Opinion
No. CR 01-782 BB.
August 11, 2004
MEMORANDUM OPINION AND ORDER DENYING RULE 60(B) MOTION
DEFENDANT Camerina Gallarzo de Garcia pro se moves this Court "Pursuant to Rule 60(b)" to declare her mandatory minimum sentence invalid under Blakely v. Washington, 124 S. Ct. 2531 (2004), and "to have her sentence vacated and to be immediately released from incarceration." While Defendant's motion is succinct and somewhat persuasive as far as it goes, she overlooks at least three salient points.
First, Defendant was sentenced on April 30, 2002, and now seeks to have this sentence vacated under Rule 60(b). Since there is no Rule 60(b) of the FEDERAL RULES OF CRIMINAL PROCEDURE, Defendant is presumably relying on FEDERAL RULE OF CIVIL PROCEDURE 60(b) titled "Relief from Judgment or Order." The law is, however, clear that this civil rule is not an appropriate vehicle for attacking a criminal sentence. Grene v. United States, 448 F.2d 720 (5th Cir. 1971); Salcedo v. United States, 2003 WL 22137983 (S.D.N.Y. 2003).
Second, if Defendant was seeking relief under the criminal counterpart to Rule 60, FEDERAL RULE OF CRIMINAL PROCEDURE 35(a), this Rule is limited to corrections within seven days of sentencing for technical or clerical mistakes in a sentence, not alterations in the law. United States v. Blackwell, 81 F.3d 945 (10th Cir. 1996); United States v. Penna, 319 F.3d 509 (9th Cir. 2003). Even under Rule 35(b), the Court's power to modify a sentence expires after one year. United States v. Orozco, 160 F.3d 1309 (11th Cir. 1998).

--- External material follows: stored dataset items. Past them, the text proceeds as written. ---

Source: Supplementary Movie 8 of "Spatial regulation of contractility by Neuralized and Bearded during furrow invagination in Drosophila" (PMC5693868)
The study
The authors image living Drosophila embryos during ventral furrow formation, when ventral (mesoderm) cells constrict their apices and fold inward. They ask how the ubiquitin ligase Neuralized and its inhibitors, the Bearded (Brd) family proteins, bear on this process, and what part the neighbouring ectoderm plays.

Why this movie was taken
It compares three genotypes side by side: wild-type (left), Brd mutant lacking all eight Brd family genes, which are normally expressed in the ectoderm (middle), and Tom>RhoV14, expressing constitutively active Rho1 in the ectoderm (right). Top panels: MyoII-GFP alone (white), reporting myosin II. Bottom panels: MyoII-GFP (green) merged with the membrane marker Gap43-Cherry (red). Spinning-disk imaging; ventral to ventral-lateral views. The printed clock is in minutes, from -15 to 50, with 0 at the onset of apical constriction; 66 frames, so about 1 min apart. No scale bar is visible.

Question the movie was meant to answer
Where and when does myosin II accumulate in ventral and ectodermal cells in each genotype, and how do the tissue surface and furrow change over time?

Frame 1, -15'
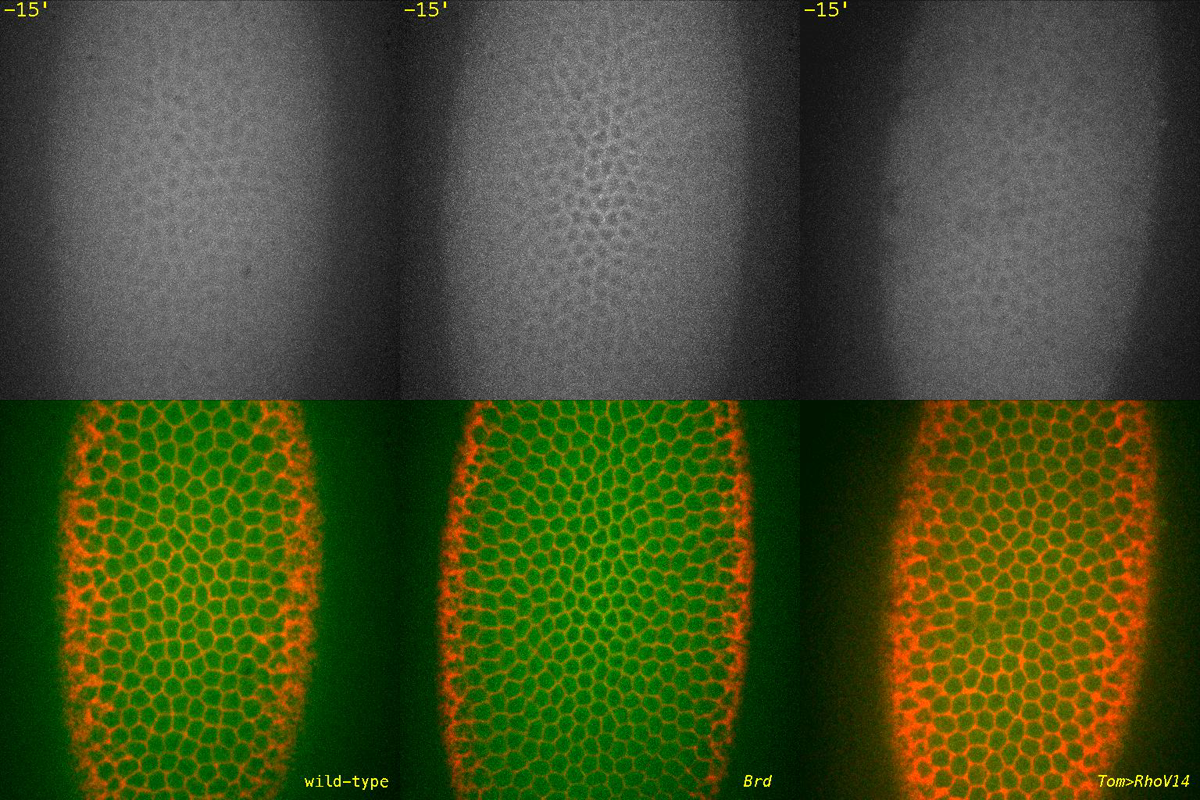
The ventral epithelium of each embryo is still quiet, a sheet of similar-sized cells with no sign of the coming furrow. At this stage the blastoderm is probably finishing cellularization, with much of its myosin at the advancing membrane front well below this surface. Gap43-Cherry outlines closely packed polygonal apices, and MyoII-GFP is mostly a diffuse cytoplasmic haze, without the bright medial-apical patches that would mark constriction. The Brd embryo shows stronger myosin outlines in the middle of its imaged surface. That is not its ventral midline: in the authors' segmentation of this same embryo (Supplementary Movie 5) the mesoderm lies toward one flank, so the outlines probably reflect focal depth where the surface is nearest.

From other work, Twist and Snail specify the ventral mesoderm, where Fog and T48 signalling recruits RhoGEF2, activating Rho1 and Rho kinase so that myosin II pulls on apical actin. Cells linked by adherens junctions then shrink their apices together and fold inward, while the neighbouring ectoderm must yield and move ventrally. Snail represses Brd genes in the mesoderm, freeing Neuralized there, whereas Brd proteins restrain it in the ectoderm.

Loss of the Brd family should therefore release Neuralized in the ectoderm, and RhoV14 should drive contractility there directly. If the two look alike, excess ectodermal myosin may be what opposes the furrow.

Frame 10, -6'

Finally, if Defendant could leap the substantial procedural hurdle and address the substance of the Blakely decision on which she relies, there is no legal foundation to support her claim of retroactivity. As Defendant correctly notes: "The ruling in Blakely was a logical outgrowth of the Supreme Court's ruling two years ago in an Arizona case that juries, not judges, must find the "aggravating" factors that make a defendant liable for the death penalty." (Motion at 3). Indeed, the same day it handed down Blakely, the Supreme Court held the Arizona case upon which Defendant relies, Arizona v. Ring, 536 U.S. 534 (2002), would not be applied retroactively to cases where Defendant's sentence was already final. Schriro v. Summerlin, 124 S. Ct. 2519 (2004). Moreover, those courts which have confronted this issue have uniformly held that Blakely does not apply retroactively or support habeas corpus. In re Dean, 2004 WL 1534788 (11th Cir. 2004); United States v. Levy, 374 F.3d 1040 (11th Cir. 2004); United States v. Stoltz, 2004 WL 1619131 (D. Minn. 2004); Patterson v. United States, 2004 WL 1615058 (E.D. Mich. 2004); United States v. Lowe, 2004 U.S. Dist. Lexis 15455 (N.D. Ill. 2004); Garcia v. United States, 2004 U.S. Dist. Lexis 14984 (N.D.N.Y. 2004); United States v. Traeger, 2004 U.S. Dist. Lexis 12901 (N.D. Ill. 2004); Burch v. State, 2004 WL 1557822 (Minn.App. 2004); cf. Simpson v. United States, 2004 WL 1636965 (7th Cir. 2004) (issue premature until Supreme Court finds Blakely retroactive); United States v. Raines, 2004 U.S. Dist. Lexis 15052 (W.D. Wisc. 2004) (same).
ORDER
For the above stated reasons, Defendant's Motion Pursuant to Rule 60(b) [doc. #71] is DENIED.